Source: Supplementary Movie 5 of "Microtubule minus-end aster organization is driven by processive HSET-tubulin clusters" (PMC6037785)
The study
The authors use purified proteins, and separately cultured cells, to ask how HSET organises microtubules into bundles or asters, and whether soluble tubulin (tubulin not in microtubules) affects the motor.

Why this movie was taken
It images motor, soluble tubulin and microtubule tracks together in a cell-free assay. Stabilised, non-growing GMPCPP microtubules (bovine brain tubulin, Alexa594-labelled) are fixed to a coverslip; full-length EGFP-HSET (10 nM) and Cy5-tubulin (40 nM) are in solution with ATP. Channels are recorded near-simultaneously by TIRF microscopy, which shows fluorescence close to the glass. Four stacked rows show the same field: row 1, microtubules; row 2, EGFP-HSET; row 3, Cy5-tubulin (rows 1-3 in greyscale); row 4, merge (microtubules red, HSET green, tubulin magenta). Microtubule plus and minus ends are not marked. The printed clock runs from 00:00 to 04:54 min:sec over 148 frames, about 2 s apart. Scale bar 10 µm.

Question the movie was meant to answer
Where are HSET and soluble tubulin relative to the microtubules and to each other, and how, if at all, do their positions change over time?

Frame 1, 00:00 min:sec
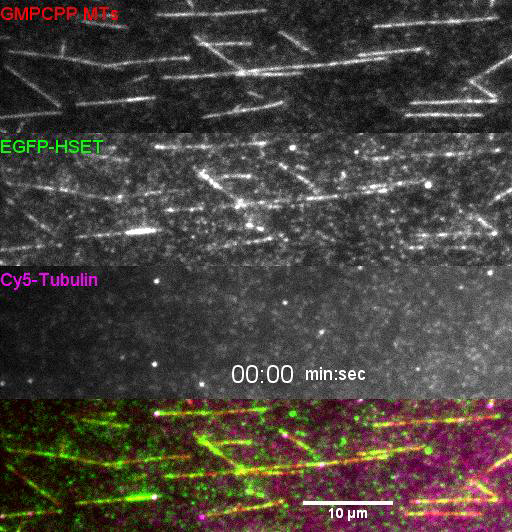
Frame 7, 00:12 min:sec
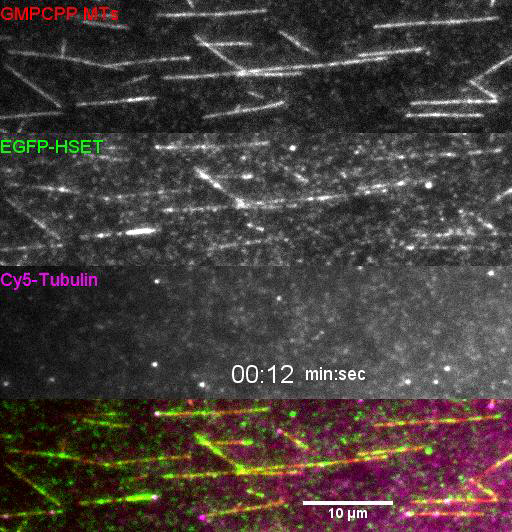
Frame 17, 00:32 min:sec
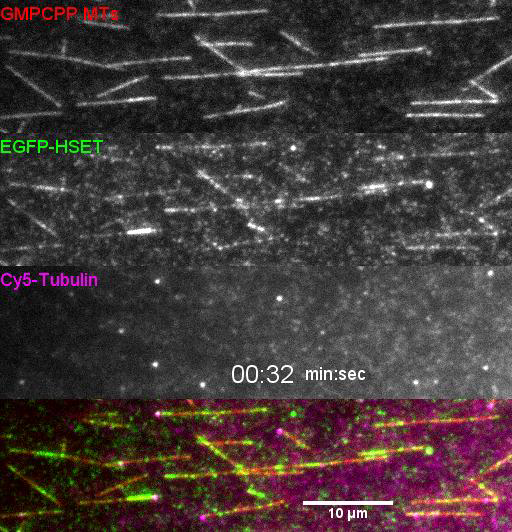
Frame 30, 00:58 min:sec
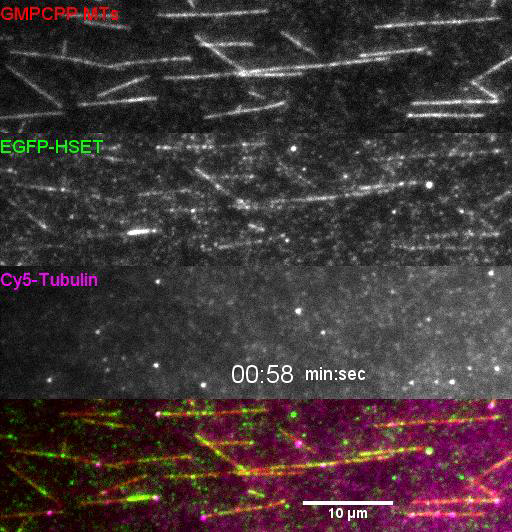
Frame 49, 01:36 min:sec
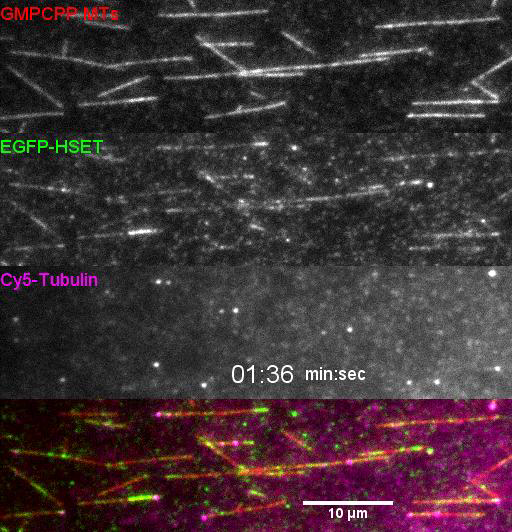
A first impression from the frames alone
Soluble tubulin rides as cargo: puncta land, run one way for micrometres and collect at one end of a track. Seen: tubulin puncta land on the fixed tracks and run at about 0.1-0.3 µm/s, the longest for about 9-10 µm. All clear runs on a given microtubule go the same way, and arrivals join end clusters. A distinct HSET spot accompanies the cargo in a few runs (frames 7-16 far left, 107-108 at the junction). Known: single kinesin-14 dimers are usually non-processive. Inference: tubulin, or a small tubulin cluster, may join several HSET dimers into a processive unit, so it would activate transport as well as being carried. This movie has no tubulin-free or ATP-free comparison.

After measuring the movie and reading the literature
Motor carries tubulin clumps to microtubule ends
In this cell-free test, small clumps of free tubulin ride with the motor HSET along fixed microtubules, in one direction per track in all 30 stretches measured, and several gather at one end; this is the result the source paper itself reports.

What could not be tested comes first. This movie has no tubulin-free or ATP-free control and no end marks, so cause, ATP dependence and polarity rest on the paper. One observation goes against its strict wording: a single HSET spot runs about 2 µm with no visible tubulin.

The observation itself holds. After drift correction, kymographs show plain diagonal tubulin tracks. Thirty eye-picked segments on 16 paths had a median speed of 0.20 µm/s and reached 9.7 µm. All seven paths with more than one segment were one-way, 21 of 21 segments; an automatic scan put 56 of 58 hits in the majority direction, one of the two exceptions being a jittering particle. Different paths ran opposite ways, which excludes flow. Of nine arrivals at ends, five clearly raised the tubulin signal, one weakly, three not. So arrivals often, not always, join end clusters.

HSET accompanies cargo more often than the first reader could see: raised in 29 of 30 segments, 20 of them beyond a time-shifted null; the other ten are not individually convincing. HSET motion hits with tubulin go the tubulin way in 11 of 12; those without show no preference.

The interpretation is supported mainly by other data. In Movie 4, one-way HSET signal stands far above shuffled data with tubulin at 10 and 20 nM HSET, not at 1 nM, and sits at or barely above it without tubulin, one microtubule each. Coupled HSET runs to ends in Movie 7 and Fig. 5. Figures 2 and 3 and Supplementary Figs 2 and 3 plot activation, tubulin speeds and runs, end dwelling, tail dependence and multi-molecule brightness. The text says HSET transports soluble tubulin to minus ends and cites this movie.

How clusters form is open. A reviewer favoured pre-existing tubulin aggregates, ultracentrifugation found none, and the paper leaves their precise nature undetermined. This movie cannot decide it. A later paper, opened, shows the same principle with CDK5RAP2 condensates.

Left over are the lone HSET run, for which dark or dim tubulin is a simple answer, and waits at one junction. Neither is more than one or two events. The finding is real, correctly read, and already the headline of its source.

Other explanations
1. Pre-existing tubulin aggregates or small microtubule fragments that collect several HSET motors (15-20% as the source of the bright cargo; this overlaps the best explanation, as motors still team up on tubulin). For: cargo is already bright when it first appears, and a reviewer favoured this. Against: ultracentrifugation of tubulin shows a dimer peak and brightness does not depend on nucleotide. Missing test: cluster growth from single molecules; cannot be run here.
2. Drift or flow (<1%). Against: drift is 4 px in 294 s while runs go left on some tracks and right on others.
3. Diffusion with end capture (<2% for the runs). For: one particle jitters back and forth. Against: straight tracks up to 9.7 µm, 21 of 21 one-way.
4. Chance overlap or bleed-through in the HSET channel (<3% for the pooled signal). Against: time-shifted null 0.02 and reversed null 0.08 against 0.92 observed; bright fixed tubulin clusters show little HSET above static background, e.g. lower left. Single weak runs may still be chance.
5. Contaminating minus-end motor (<2%). Against: no transport with tail-less HSET in the paper.

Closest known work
PMC6037785 (source; opened): same system, same movie, same claim, with the controls the reader asked for. Left as new: nothing in the main claim; only one HSET run without visible tubulin and the waits at one junction. PMC13159102 (2026; opened): CDK5RAP2 condensates cluster HSET, raise its processivity and travel to minus ends of polarity-marked microtubules; same principle, different cargo. PMC5216134 (KlpA) and PMC5852081 (OsKCH2): abstracts only, other processive kinesin-14s, no tubulin cargo.

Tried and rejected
Drift, flow and repeated frames: rejected. Chance HSET overlap as the pooled cause: rejected. HSET-only diagonal hits: most are near threshold and have no preferred direction (14 with, 11 against), so not counted as runs except the one visible in the kymograph. The first Movie 4 scan did not separate conditions because static signal was left in; repeated with static signal removed and a shuffled null. The 10 nM no-tubulin panel is partly saturated (about 10% of kymograph pixels). End-cluster peak brightness is near saturation, so integrated signal was used. A script failed on image format.

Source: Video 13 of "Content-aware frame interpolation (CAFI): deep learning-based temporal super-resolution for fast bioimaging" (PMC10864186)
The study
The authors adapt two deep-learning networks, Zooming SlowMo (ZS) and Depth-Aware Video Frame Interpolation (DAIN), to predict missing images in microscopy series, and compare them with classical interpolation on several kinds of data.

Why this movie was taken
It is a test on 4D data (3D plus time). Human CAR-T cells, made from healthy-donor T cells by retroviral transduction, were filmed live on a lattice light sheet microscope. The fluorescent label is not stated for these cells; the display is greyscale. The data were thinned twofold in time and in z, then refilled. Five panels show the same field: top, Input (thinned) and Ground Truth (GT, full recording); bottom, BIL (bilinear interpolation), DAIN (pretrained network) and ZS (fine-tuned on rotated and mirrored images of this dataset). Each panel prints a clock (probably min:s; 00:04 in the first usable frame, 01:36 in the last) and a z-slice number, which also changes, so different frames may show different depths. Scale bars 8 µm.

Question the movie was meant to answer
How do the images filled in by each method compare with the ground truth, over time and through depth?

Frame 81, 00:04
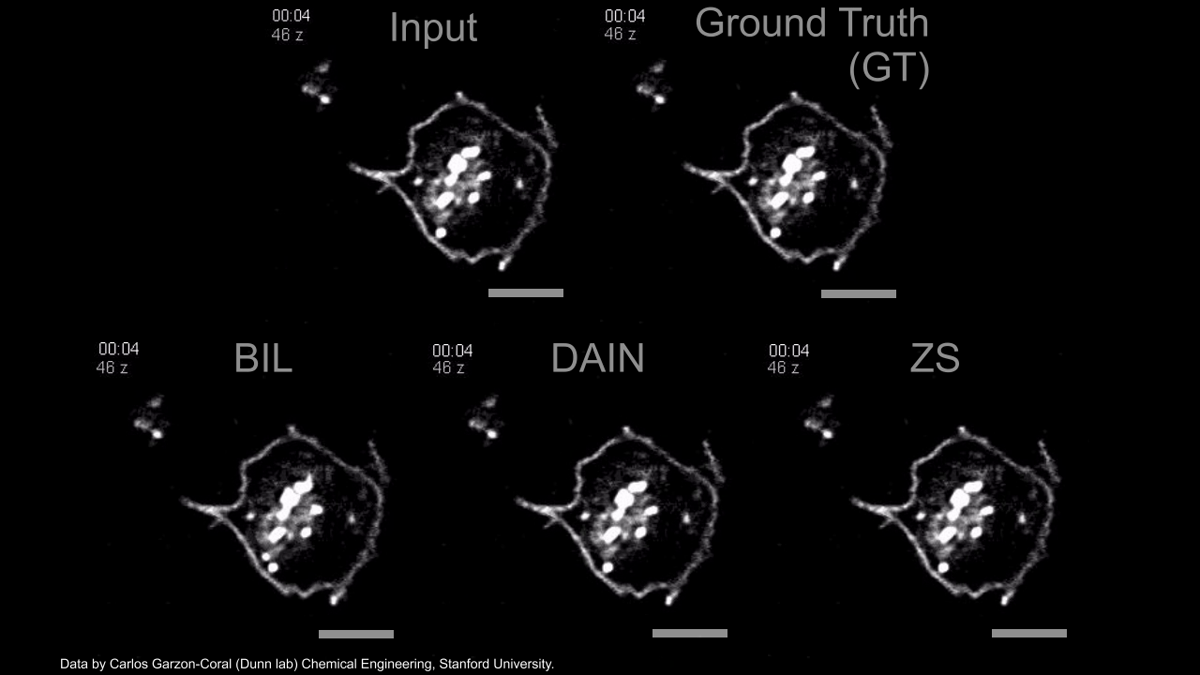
The system is a living human CAR-T cell, a T cell given a synthetic receptor that lets it recognise a chosen surface antigen and kill the cell carrying it. T cells search by remodelling cortical actin, pushing out ruffles and fine protrusions while motors carry endosomes and secretory vesicles along microtubules. Both processes can change within seconds, so sparse sampling in time or depth may miss them. The test is whether interpolation can restore that motion.

In this slice the cell, about 15 µm across, looks polarised or at least asymmetric: its membrane draws out on one side into a tapered, forked extension, while short projections and a thin flap stud the rest of the rim. One plane cannot tell whether the extension is a trailing uropod or an exploring protrusion. The label marks the plasma membrane and bright internal compartments clustered toward the extension, probably endosomes, lysosomes or Golgi; the dimmer region opposite may hold the nucleus. The small separate patch could be a protrusion passing through this plane or part of another cell. No target cell is evident.

This time point was kept in Input, so the close match of DAIN and ZS to GT tests little. BIL nevertheless adds a second spot beside the peripheral vesicle, where that vesicle lay at 00:00, so it blends neighbouring samples even here.

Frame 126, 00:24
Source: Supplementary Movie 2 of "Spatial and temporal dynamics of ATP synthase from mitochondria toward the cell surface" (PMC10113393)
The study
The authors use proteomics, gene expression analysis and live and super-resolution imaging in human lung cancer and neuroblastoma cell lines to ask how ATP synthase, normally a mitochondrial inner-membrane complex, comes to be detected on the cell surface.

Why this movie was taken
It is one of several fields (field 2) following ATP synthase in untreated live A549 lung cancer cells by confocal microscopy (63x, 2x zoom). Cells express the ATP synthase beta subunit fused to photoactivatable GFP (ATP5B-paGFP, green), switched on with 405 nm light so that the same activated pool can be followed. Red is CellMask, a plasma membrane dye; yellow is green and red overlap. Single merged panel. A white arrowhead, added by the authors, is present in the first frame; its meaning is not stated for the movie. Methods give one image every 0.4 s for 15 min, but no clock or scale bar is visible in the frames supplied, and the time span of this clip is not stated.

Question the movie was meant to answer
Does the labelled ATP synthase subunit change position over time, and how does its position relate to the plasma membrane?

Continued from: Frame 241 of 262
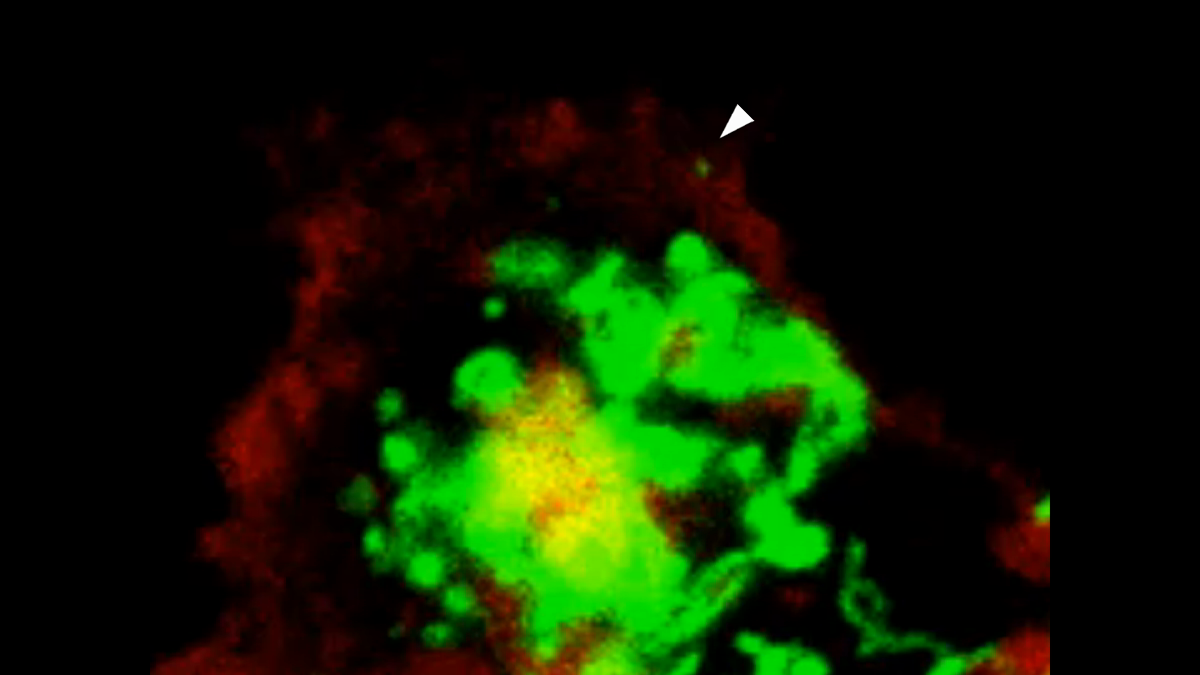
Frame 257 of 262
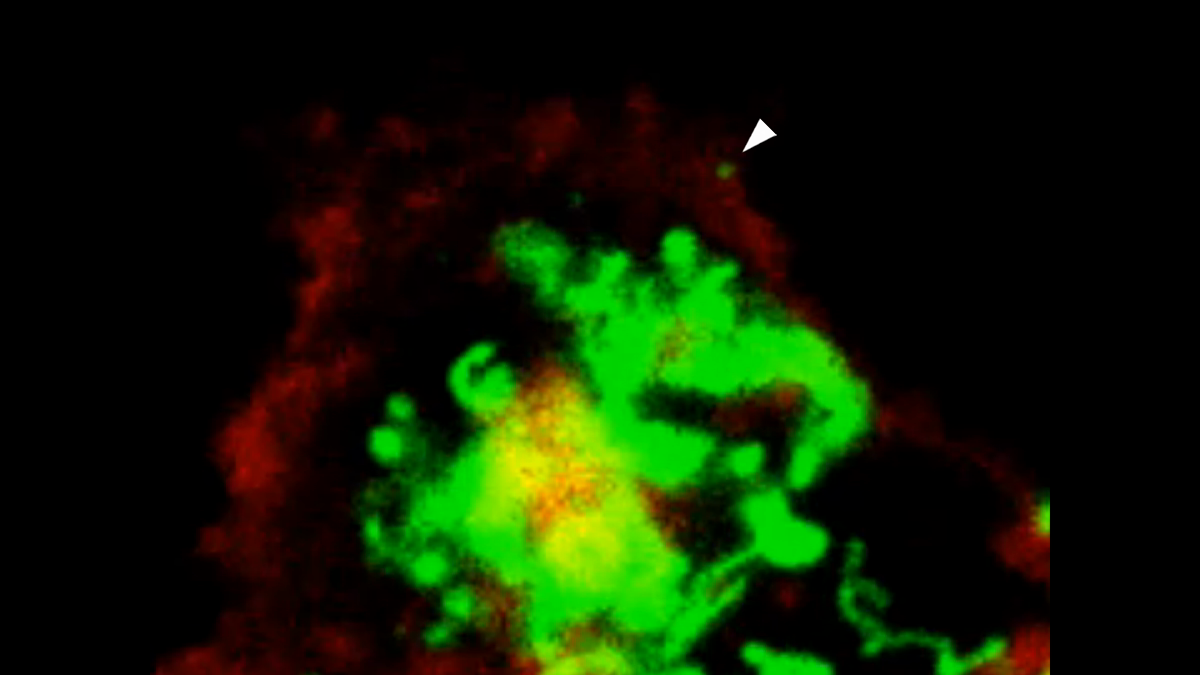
The ATP5B-positive dot moves sideways to the CellMask-rich flank edge, staying dim and compact. The fainter second dot, well away from it, shifts in the same direction by nearly the same distance, while the flank membrane barely moves and the dot's old rounded neighbour moves the other way. Shared movement of the peripheral cytoplasm therefore explains this step better than transport of the dot alone. The dot has now reached this margin and left it before, so it looks like a small, probably mitochondria-derived body hovering near the membrane. Docking or insertion is not shown.

The globe on the shoulder of the central mass, on the side away from the arrowed flank, opens into a C-shaped curl around a dark centre. It may be a curled mitochondrion. Another possibility is a hollowed one: in MEFs and HeLa cells, mitochondria that lose their membrane potential become spheres, often indented, that look like rings in an optical section [PMC5762872]. Nothing here reports membrane potential or oxidative stress, and a change in focus could also reveal the hollow. Nearby, one small body disappears as the upper patch gains a slanting link to the cluster, through fusion, overlap or focus. These changes arrive in one step and then hold, so rates remain unknown.

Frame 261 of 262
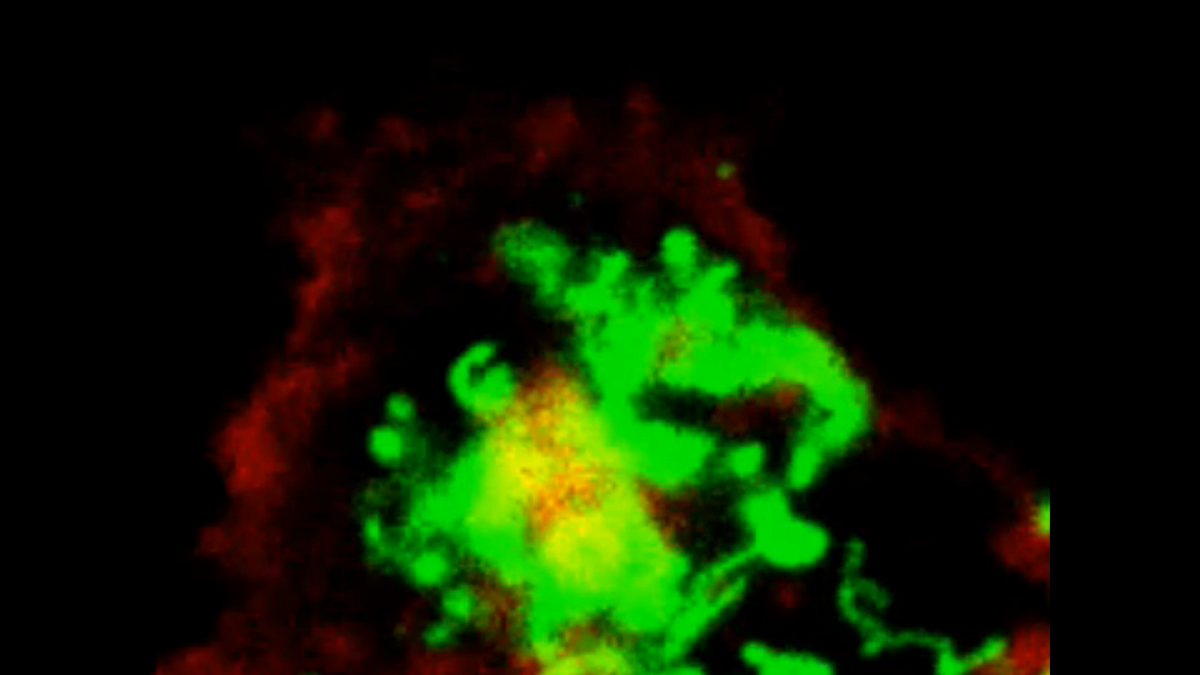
The labelled ATP synthase pool does not visibly change in this last interval. The ATP5B-positive dot stays compact at the CellMask-rich flank edge, and the fainter second dot, the C-shaped mitochondrion and the tubules keep their places. Only the authors' arrowhead disappears. The fine grain of both signals is unchanged, so this is probably the final time point being held, and the dot's stillness is not evidence of docking.

The clip therefore ends with a small, probably mitochondria-derived body at the cell margin, farther from the main mass than at the start, if the same dot was followed throughout. It got there with reversals and partly alongside other bodies, so motor transport and shared cytoplasmic movement both remain possible. Most labelled subunit stays in the deeper mitochondrial network. Delivery to the cell's edge is plausible, but fusion with the plasma membrane, or exposure of the subunit outside the cell, is not shown.

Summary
ATP5B is normally imported into mitochondria and helps form the catalytic head of ATP synthase on the inner membrane. In this A549 cell, most photoactivated subunit stays in a deep mitochondrial network that keeps remodelling. The clip is 14 images, each held for 18 or 19 frames, so notes locate events by frame only; real times and speeds are unknown.

At frame 1 a lobe tapers to a tip near the CellMask-stained flank. By frame 20 a small dot stands at that tip. Over frames 49–95 it touches and leaves its rounded neighbour, and from frame 95 the signal between them is close to background. Over frames 114–183 it moves outward to the margin, with one sideways and slightly inward step, while the neighbour stays behind. Over frames 201–261 it shifts within the margin, ending at the flank edge. The rounded neighbour never clearly detaches from the main mass; a dimmer bridge remains. Elsewhere, bodies separate and join, as fission, fusion or overlap in depth would produce.

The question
The movie answers this partly. Labelled subunit does change position: a compact ATP5B-positive dot goes from beside its lobe (frames 1 and 65) to the CellMask-stained margin (frames 132, 201 and 261). Its distance from the centre of the rounded neighbour more than doubles between frames 20 and 261, from a little over one neighbour-width to about three. The fainter second dot, detectable from frame 1, moves inward by a similar distance up to frame 201 while the outer edge barely moves. Whole-cell drift therefore cannot explain the outward travel, but small bodies near the edge evidently move both ways. Some steps, including the last, were shared by both dots, as local cytoplasmic movement would produce.

The identity of the dot across skipped time is assumed. Most subunit stays deep. Overlap at the margin does not show fusion, spreading or exposure outside the cell, so mitochondrial delivery to the surface is plausible but unproven.

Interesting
First, a mitochondria-like body on the peripheral side appears to change partners: it is joined to the large rounded body at frame 201, then to the upper cluster, with a gap from the rounded body, by frame 261. This could be transient fusion or mere contact. Confidence is low to moderate; activating paGFP in one partner and watching for transfer of signal in z-stacks would tell.

Second, a rounded lobe on the shoulder of the central mass swells to a globe with a dimmer centre (frames 201–241), then becomes C-shaped (frames 245–261). In other cells, uncoupled mitochondria become indented spheres that look like rings in section [PMC5762872], so local loss of membrane potential, perhaps from light, is possible; a curling tubule or a change in focus is too. The shape is clear, its cause uncertain. A membrane-potential dye, lower light doses and z-stacks would test it.

Third, bright ATP5B-positive material appears in CellMask-rich cytoplasm at the far flank from frame 170 onward. It looks like a second peripheral arrival, but Supplementary Movie 1 is a wider view of the same cell over the first seven images and shows a large labelled cluster just outside this field. It is probably the edge of that cluster. Whether any subunit is exposed outside the cell there would need antibody staining without permeabilisation.

______________________________

TO DO: Pull every line holding "super" out of the records.

ANSWER SPACE:
Source: Video 13 of "Content-aware frame interpolation (CAFI): deep learning-based temporal super-resolution for fast bioimaging" (PMC10864186)
The authors use proteomics, gene expression analysis and live and super-resolution imaging in human lung cancer and neuroblastoma cell lines to ask how ATP synthase, normally a mitochondrial inner-membrane complex, comes to be detected on the cell surface.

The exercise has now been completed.